Тем временем Юнг упорно не хотел посвящать Фрейда в детали своей работы и в письмах уходил от вопросов о ней. Впервые он решил раскрыть карты осенью 1911 года, на уже упоминавшемся Веймарском конгрессе. В своем докладе он рассказал о наблюдениях за рядом своих пациентов-шизофреников, а также «провидцев» (в наши дни мы бы назвали их экстрасенсами или просто людьми с паранормальными способностями). В ходе изучения их фантазий Юнг, по его словам, обнаружил, что все они в той или иной степени могут быть сведены к мотивам, встречающимся в мифах разных народов. Отсюда он сделал вывод, что существуют некие универсальные мифологические мотивы, которые, проникая в бессознательное людей, делаясь частью их психики, могут в итоге определить характер психопатических явлений, от которых они страдают. «Таким образом, — констатировал Юнг, — при шизофрении пациент страдает от воспоминаний человечества», то есть, по сути дела, перефразировал Фрейда, заменив личные воспоминания на память всего человечества.
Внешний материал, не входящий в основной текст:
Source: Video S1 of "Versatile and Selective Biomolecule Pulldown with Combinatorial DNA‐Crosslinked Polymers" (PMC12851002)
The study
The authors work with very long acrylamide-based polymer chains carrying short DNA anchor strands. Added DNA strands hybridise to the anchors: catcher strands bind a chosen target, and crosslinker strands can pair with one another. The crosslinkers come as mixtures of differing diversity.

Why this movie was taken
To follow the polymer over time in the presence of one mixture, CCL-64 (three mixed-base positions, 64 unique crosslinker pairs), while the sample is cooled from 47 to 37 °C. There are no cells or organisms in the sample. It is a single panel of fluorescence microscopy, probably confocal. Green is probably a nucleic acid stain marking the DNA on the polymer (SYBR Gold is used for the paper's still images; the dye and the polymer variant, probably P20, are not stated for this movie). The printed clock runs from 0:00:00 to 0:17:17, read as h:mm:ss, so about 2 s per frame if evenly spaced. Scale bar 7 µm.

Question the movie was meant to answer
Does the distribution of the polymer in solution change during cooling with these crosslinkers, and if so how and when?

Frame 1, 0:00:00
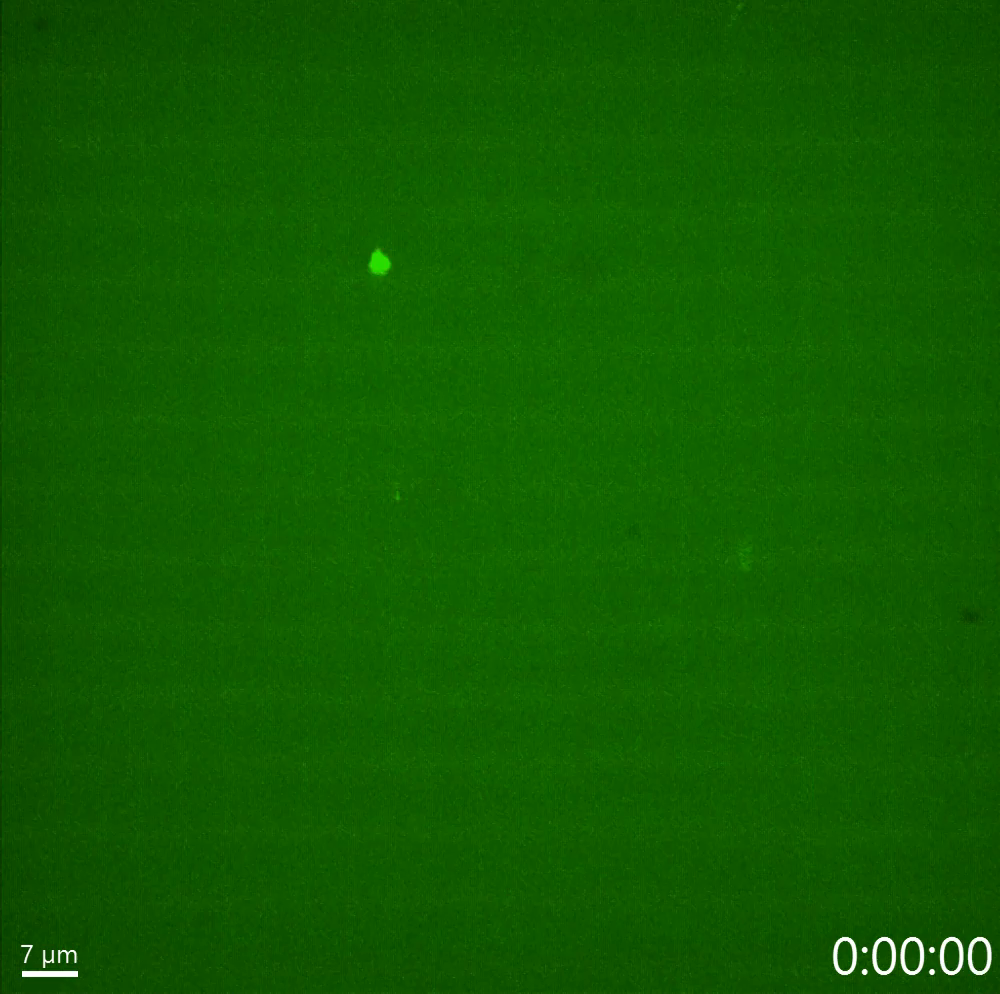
The polymer is still dissolved and spread through the solution, which is what weak crosslinking near 47 °C would give. Each very long acrylamide-based chain carries many short DNA anchors; crosslinker strands hybridise to these and expose ends that can pair with complementary ends on the same chain or on another. Each such pair is probably short-lived when warm, but cooling slows its dissociation, and with many pairs per chain even a small drop in temperature could switch the chains from free to bound together. In CCL-64, three mixed-base positions divide the crosslinkers among 64 matching pairs. In a related gel of DNA-anchored chains, strands were predicted to pair almost only with their own match; greater diversity favoured links between chains over links within one chain, and lowered the melting point because each pair was more dilute (PMC10716043). The experiment asks whether cooling to 37 °C makes the polymer gather into a separate phase or gel.

For now the signal, probably stained DNA, is almost even across the field, so any chain clusters are too small or too sparse to resolve. One compact, DNA-rich-looking particle about 2.5 µm across stands out, with a few faint specks. It could be an early aggregate, undissolved polymer or dye-binding debris; one frame cannot tell.

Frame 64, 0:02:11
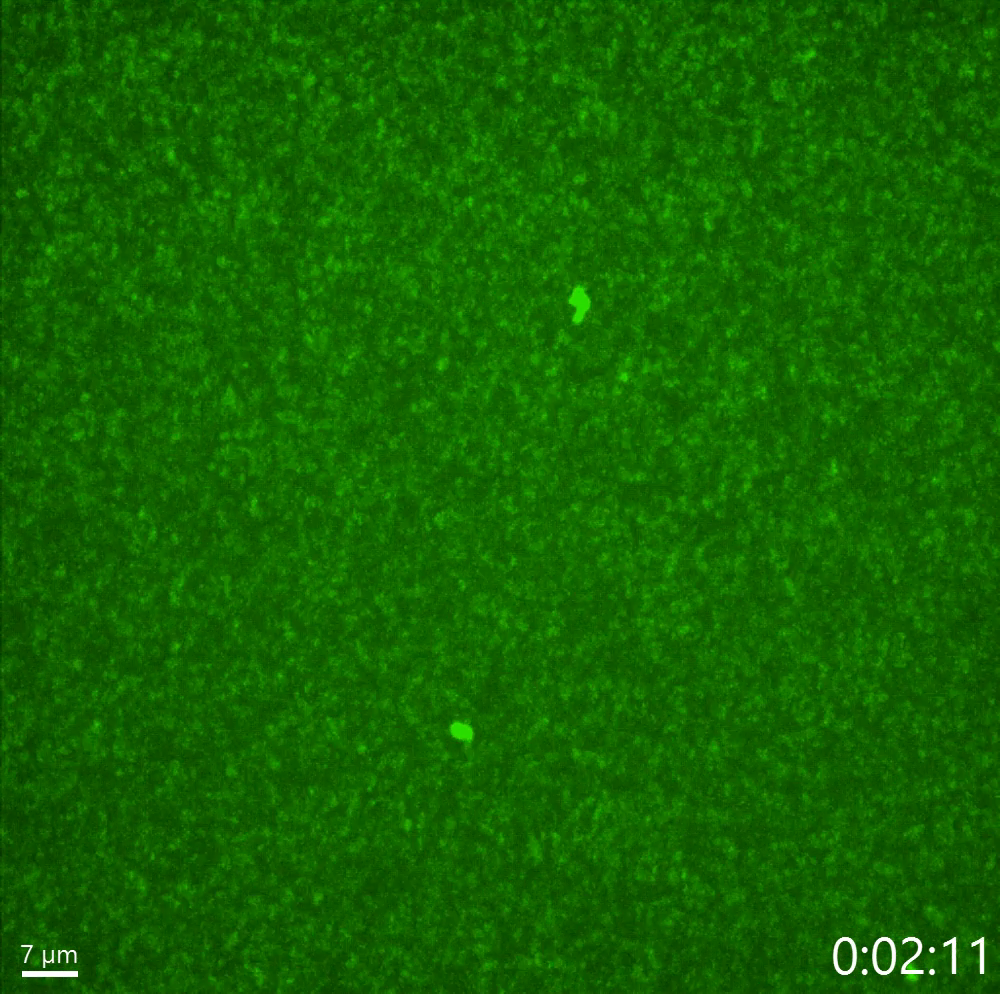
The polymer has begun to leave its evenly dissolved state: chains are gathering into countless small DNA-rich clusters throughout the solution. The stain is smooth for the first half minute, begins to turn grainy at about 0:00:35, is plainly grainy by 0:01:07, and by 0:02:11 has patches roughly 1.5 µm across with dimmer solution between them. Contrast keeps building through the interval, so chains join progressively rather than in one abrupt switch. Probably cooling has made crosslinker pairs last long enough that each chain holds several neighbours at once. More duplex could also brighten the stain, and the overall signal does rise by nearly a tenth after clustering starts, but that alone would not separate it into rich and poor patches.

Because graininess appears across the whole field within about 10 s rather than spreading from the few bright particles, the chains seem to be demixing spontaneously or nucleating at many sites. Those particles were present before the change and stream through in one direction, at about 7 µm/s at first and near 1 µm/s by 0:02:11, so they are probably pre-existing aggregates or debris carried by flow. Small specks stay sharp even in the early, fast flow, so motion is unlikely to be hiding earlier clusters. The gaps retain signal, so part of the polymer may still be dissolved, though out-of-focus clusters could contribute.

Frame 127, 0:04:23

Как уже говорилось, у Фрейда были сходные идеи, и потому даже когда первая часть очерка Юнга «Трансформации и символы либидо» вышла в свет, он не увидел в нем ничего, что противоречило бы классическому психоанализу. Лишь когда Эмма Юнг в письмах Фрейду рассказала, что Юнг опасается того, как Фрейд воспринял его очерк, отец психоанализа насторожился, перечитал «Трансформации…» более внимательно и попытался выяснить у Юнга, куда же тот «гнёт» во второй части очерка.
В ноябре Юнг наконец признался, что во второй части он подходит «к фундаментальному обсуждению теории либидо» и… собирается расширить это понятие. Для Фрейда эти слова прозвучали как удар грома: либидо как всеобъемлющее сексуальное желание было базовым понятием психоанализа, и любое изменение этой трактовки означало осквернение святая святых.
Словно предчувствуя возможный поворот событий, Фрейд пишет статью о библейской эпохе, проявляя неожиданный интерес к истории христианства. Точнее, к одному ее эпизоду: созданию апостолом Павлом общины в Эфесе, которая затем предала его и попала под влияние апостола Иоанна. Посыл был ясен, особенно если учесть, что Юнг вырос в семье пастора и был и без Фрейда хорошо знаком с этой историей. Но Юнг уже сделал выбор. В своих лекциях он уже начал подвергать сомнению всеобъемлющий характер сексуальности, а также высказывал скептицизм по поводу существования детской сексуальности и эдипова комплекса — одних из базовых положений теории Фрейда. Он понимает, что Фрейд считает его еретиком, но пишет ему, что он таков по самой своей натуре: он бы никогда не примкнул к Фрейду, если бы в его крови изначально «не было ереси».